Ray-based methods calculate measures based on rays projected from sources. One example of a ray-based method is view analysis, which is typically calculated using an isovist.

Graph-based methods use graphs or network structures to calculate measures about a space. Graphs can be used to calculate things such as routing, travel distances, adjacency, or clustering. Graph analysis is a dominant tool in a set of techniques for spatial analysis called Space Syntax.

Dynamic methods are used for measures that cannot be calculated all at once, but rely on many steps of sequential calculation to compute. They typically work by creating an environment of ‘agents’ and then simulating how they interact with each other and their environment until they reach an equilibrium (also called convergence).

Because they require a sequence of steps, these measures typically take longer to calculate, and are more computationally expensive. Due to their complexity, such simulations also usually require specialized standalone software, and can thus be difficult to incorporate into an automated generative design workflow. For these reasons they are usually difficult to use with generative design, although there has been some interesting recent research in using machine learning to model the results of complex dynamic simulations so that they can be run faster within a generative design framework.

Physics-based solvers and computational fluid dynamics (CFD)

Physics-based solvers calculate the equilibrium states for a series of elements with dynamic properties relative to forces operating within their environment. These methods are typically used for techniques of ‘form finding’ or ‘relaxation’, where a form is modeled as a series of elastic members which are subject to internal and external forces, and then the form is allowed to move until the forces in all members are equalized. This tends to result in a form which is more efficient at distributing structural loads.

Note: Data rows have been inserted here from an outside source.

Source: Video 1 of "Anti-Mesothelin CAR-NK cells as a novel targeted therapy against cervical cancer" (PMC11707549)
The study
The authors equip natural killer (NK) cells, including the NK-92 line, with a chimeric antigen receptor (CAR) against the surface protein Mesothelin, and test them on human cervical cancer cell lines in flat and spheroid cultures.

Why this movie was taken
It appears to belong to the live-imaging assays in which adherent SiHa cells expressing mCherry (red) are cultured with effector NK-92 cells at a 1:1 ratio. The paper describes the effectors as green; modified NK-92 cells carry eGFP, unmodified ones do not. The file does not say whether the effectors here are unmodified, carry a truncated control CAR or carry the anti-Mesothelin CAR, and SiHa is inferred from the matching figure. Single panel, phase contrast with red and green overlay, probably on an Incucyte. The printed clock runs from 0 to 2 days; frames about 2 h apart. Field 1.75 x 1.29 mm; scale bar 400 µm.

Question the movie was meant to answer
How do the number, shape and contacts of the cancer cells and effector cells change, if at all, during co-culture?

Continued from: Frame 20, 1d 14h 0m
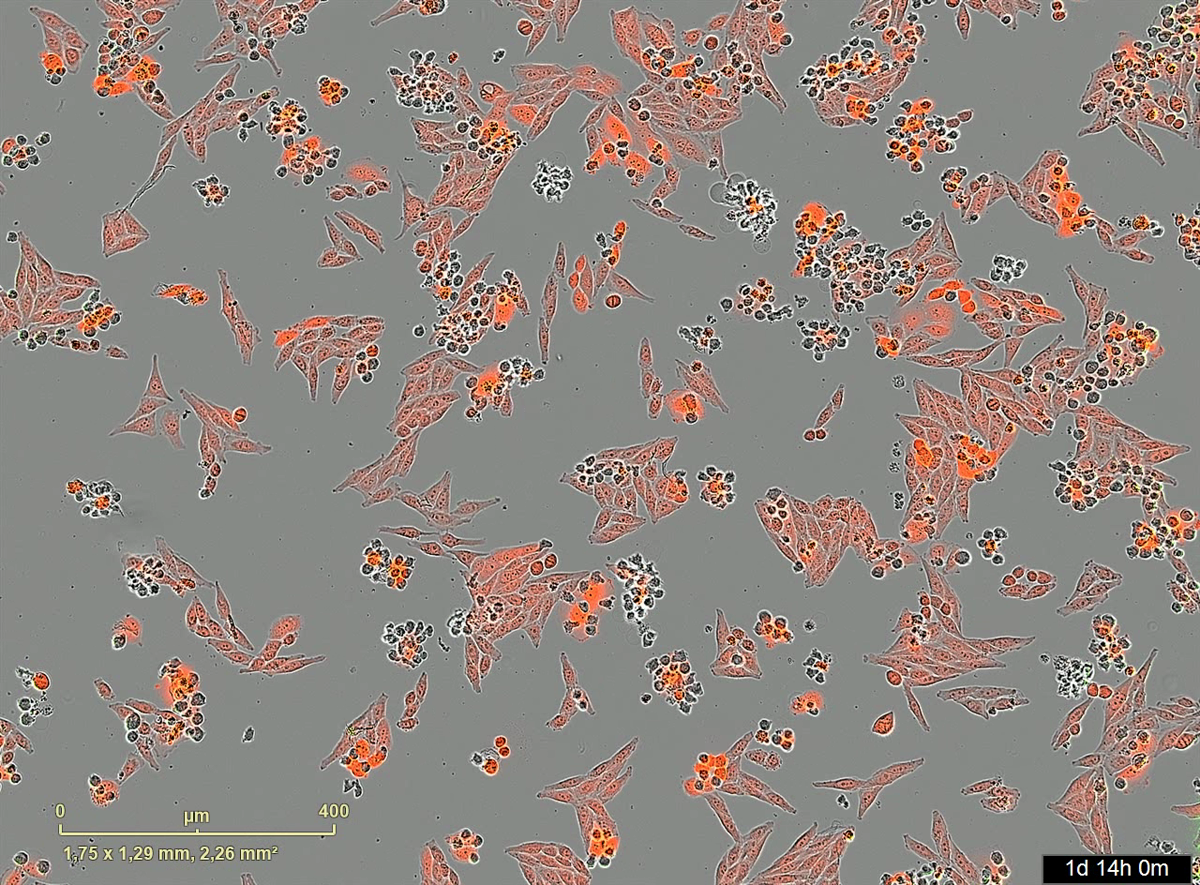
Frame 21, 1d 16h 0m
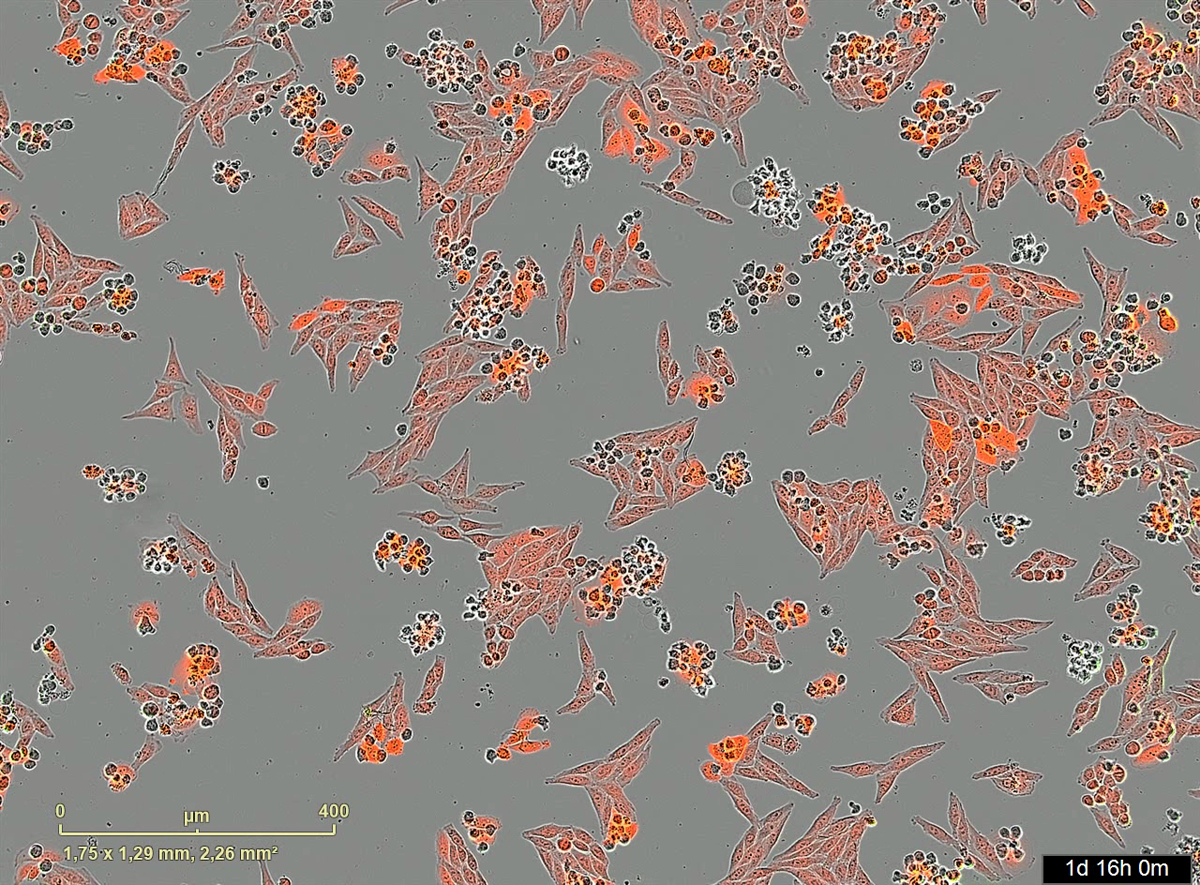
The cancer cells are regaining their spread shape in several places, even where presumed NK-92 cells touch them, so growth still dominates. The two small round cells at the end of an isolated spindle, probably daughters, flatten and lengthen, as expected when adhesions re-form after mitosis. In one large island, bright compact cells next to an effector open into spindles and polygons. In the island below it, bright mCherry-positive cells under a small effector group broaden into flat sheets with clear nuclei. This recovery weakens compaction alone as evidence of killing: many tight bodies were probably dividing, crowded or only temporarily contracted.

Attack remains possible elsewhere. One broad bright cell beside a rosette loses much of its open margin as round cells gather over it, consistent with contraction after recognition, but effectors could simply be covering it, and mCherry persists. The large clear blister also persists, without revealing which cell failed.

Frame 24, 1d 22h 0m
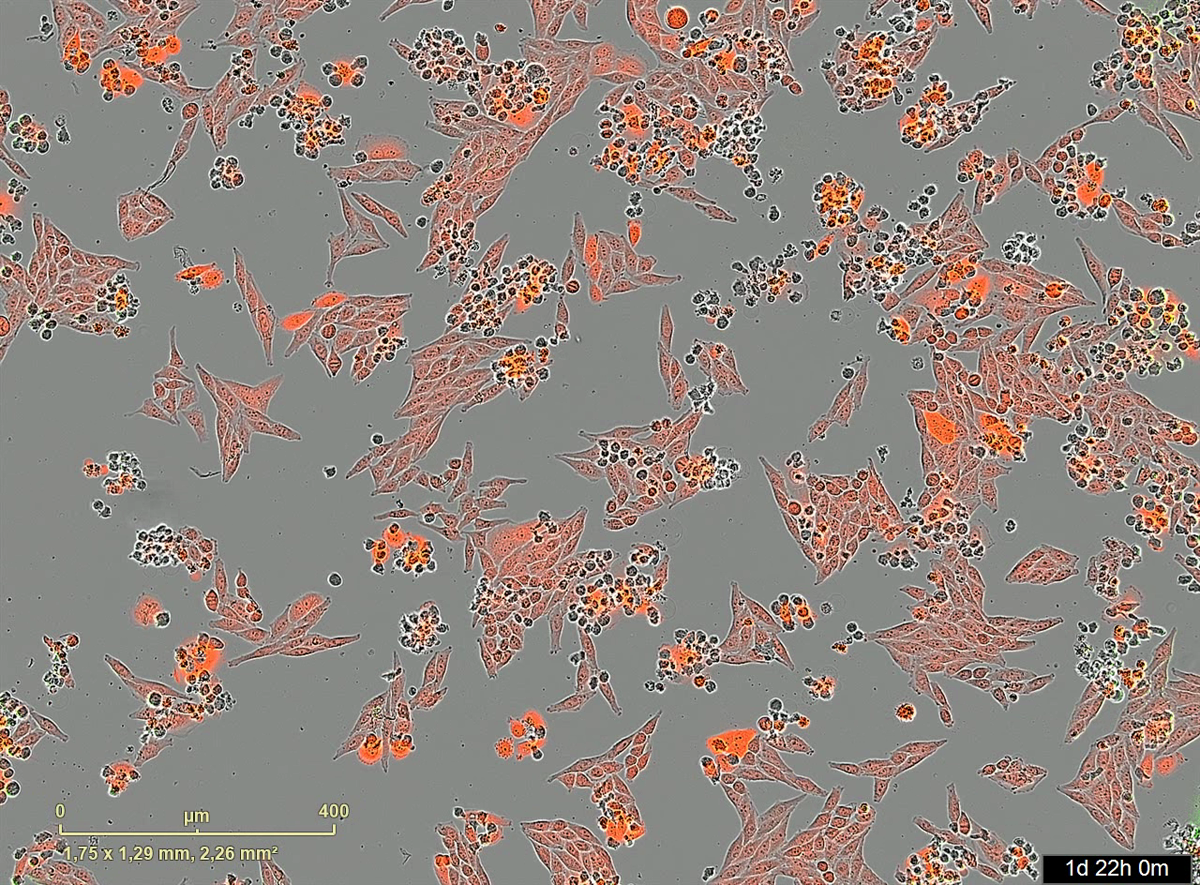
The cancer cells still expand, but attack now looks more likely in spots where the last recovery seemed reassuring. Of the two flat, bright cells in the lower island, the one under effectors stays broad until 1d 18h, then collapses by 1d 20h into a granular ball covered by round cells; its neighbour, largely free of them, stays flat. Bright cells in the island above also lose their broad margins as effectors gather, so their respreading was temporary. This contact-linked collapse fits caspase-driven contraction and detachment, although covering by effectors or mitotic rounding could contribute.

A smaller target loses its diffuse margin by 1d 18h and most of its bright mCherry by 1d 20h, beside a thin empty blister, consistent with lysis. Not every collapse follows visible contact: where two cells lie spread with no effector attached at 1d 18h, a single granular, bubbled mCherry-bright body lies alone at 1d 20h and does not respread by 1d 22h. Failed mitosis, spontaneous apoptosis or a brief attack between frames are all possible.

Meanwhile, a row of rounded cells flattens into a tight polygonal island, and a sparse spindle group rounds up, then becomes several smaller cells, probably daughters. The blistered rosette drifts into an effector-rich island and its blister disappears, probably by rupture or deflation. Killing remains patchy.

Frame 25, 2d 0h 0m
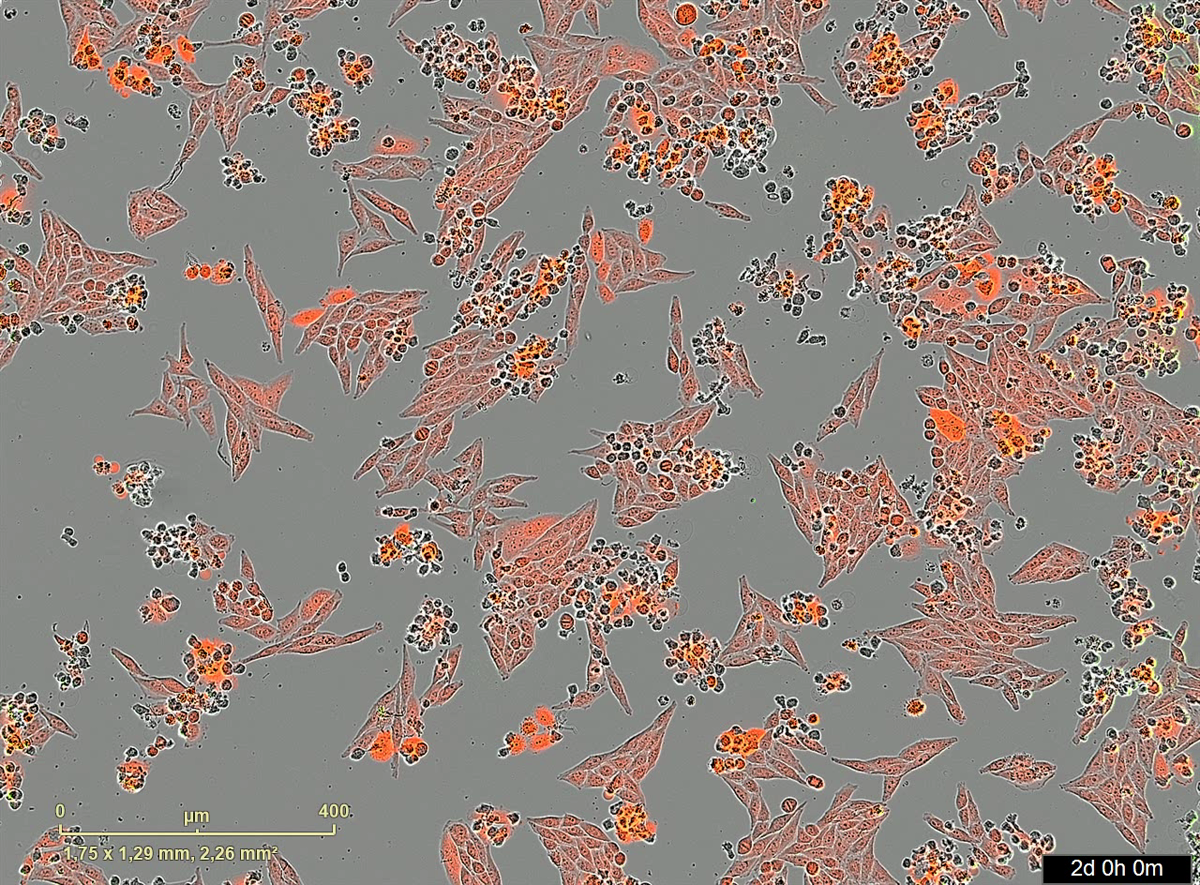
The cancer cells end the two days still dividing, and effector contact remains damaging only in places. Along the free edge of the large merged island, several pairs of small, round mCherry-positive cells now sit where broader cells lay, probably daughters that have not yet respread. A barred sphere inside the same sheet has also given way to ordinary neighbours. Area covered by mCherry-positive cells has risen from about 6% to 30% of the field since the start, early on through spreading and later mainly through growth.

Beside a group of spindle cells away from the large island, a broad, bright cell with effectors on it shrinks into a granular, mCherry-positive mass as round cells gather over it, again consistent with contact-triggered contraction. The collapsed target in the large island stays covered and mCherry-positive, so lysis is unproven, while its lightly touched neighbour remains flat. In the island above, a bright cell regains some margin, so contraction there was not uniformly fatal.

Presumed NK-92 clusters are larger but have not controlled this culture. Since no effector shows eGFP even now, they are most likely unmodified NK-92, so this is what native recognition achieves at one to one; it does not show that a CAR failed.

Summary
The cancer cells, probably SiHa, settle, spread, divide and join into epithelial islands, while presumed NK-92 cells crawl, cluster and repeatedly touch them. At 0 h most cancer cells are round and sparse. By 6 h many have flattened, probably through integrin adhesion and actin protrusion, and by 12 h tight groups are opening into pavement-like islands. Isolated cells divide from about 12 to 18 h: they round up, sometimes show a bar of probable chromosomes, split, and respread within about 2 to 4 h. By 1d 16h islands have thickened and merged, and division continues to 2 d.

The effectors form rosettes that enlarge and link through recruitment, division or both. Killing is patchy but real in places: one granular target loses its mCherry between 16 and 18 h and leaves an empty blister, and a rosette core goes dark between 1d 8h and 1d 10h while its crumpled remains stay attached, as expected of membrane failure after granule-mediated attack. From about 1d 6h more touched cancer cells contract into granular bodies that keep mCherry, so their death is unproven. Other touched cells stay spread, recover or divide, and growth outpaces the losses.

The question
The movie answers this largely. The cancer cells clearly increase and change from round cells (0 h) to spindles and polygons (18 h), then to crowded islands (1d 16h, 2d 0h); the mCherry-covered area rises from about 6% to 30% of the field, 2.6-fold of it after 12 h, when most cells have begun spreading. Effectors stay mostly round, but their clusters enlarge and contact more cancer cells (compare 18 h, 1d 6h and 2d 0h); the area of mCherry-negative round cells rises about threefold, a rough measure that misses effectors lying on cancer cells and may include some debris. Contact-linked losses at 18 h, 1d 8h, 1d 10h and 1d 20h show patchy killing, weakened by recoveries at 1d 16h and by one collapse with no effector attached at 1d 20h.

No effector shows eGFP, so these are most likely unmodified NK-92. In a companion recording of the same study with eGFP-positive effectors, apparently the same target line and a similar start, the mCherry area peaks near 10% at about a day and falls to about 8% by 2 d, so modified effectors held that culture back far more. Whether they carried the anti-Mesothelin CAR is not stated. Without a cancer-only culture, how far the effectors here slowed growth remains open.

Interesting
1. Unusually bright, broad cancer cells often lie beneath effector clusters, and several later contract. They could be more recognisable, perhaps through different adhesion or activating-ligand levels, or simply easier to notice. Mesothelin should matter little if these effectors lack a CAR. Confidence is low to moderate. Tracking contact and fate against early mCherry and staining for ICAM-1 and NKG2D ligands, with a neutral-label control, would test this.

2. Many rosettes keep an mCherry-positive core for a day or more, while a few lose it within one 2 h interval. A persistent core may hold living, resistant cells, or dying cells whose membrane still retains fluorophore; sudden loss probably marks the moment the membrane fails. Persistence and sudden loss are fairly certain; viability before loss is not. Adding caspase-3/7 and membrane-impermeant dyes, with confocal imaging of perforin and granzyme B, would separate these.

3. Some cancer cells divide while touching effectors, yet others contract. Contact may often fail to form a lytic synapse. Classical HLA class I is a less likely brake, because NK-92 cells are known to lack most of the KIR receptors that read it; loss of activating receptors is another candidate, since culture with SiHa lowers NKG2D, NKp46 and NKp30 on NK-92 cells [PMC4190300]. Confidence is moderate for the mixed outcomes and low for the cause. Calcium and CD107a imaging, with NKG2D or ICAM-1 blockade, would test it.

Computational fluid dynamics (CFD) calculates the movement of fluids through a 3d environment. This type of analysis is very difficult and computationally expensive, since fluid dynamics are governed by complex dynamic behaviors, and must be calculated step by step over some period of time until convergence. The properties of the fluid can be calibrated so the same method can be used to study air flow, water currents, and the dissipation of heat.

Crowd simulation

Crowd simulation computes the behavior of human agents in space over a period of time. Similar to other dynamic methods, it works by populating the space with autonomous agents who are programmed with behaviors that mimic how humans perceive and navigate within a space. Such simulations can be extremely useful for architectural and urban design applications, particularly for studying large public spaces such as shopping malls, airports, and public squares.

These simulation methods provide ways of measuring how a design performs according to complex real-world conditions. Not only can these measures be used to understand individual designs, but they can also be used to guide an optimization algorithm in automatically searching a space of possible designs in order to find the best performing options.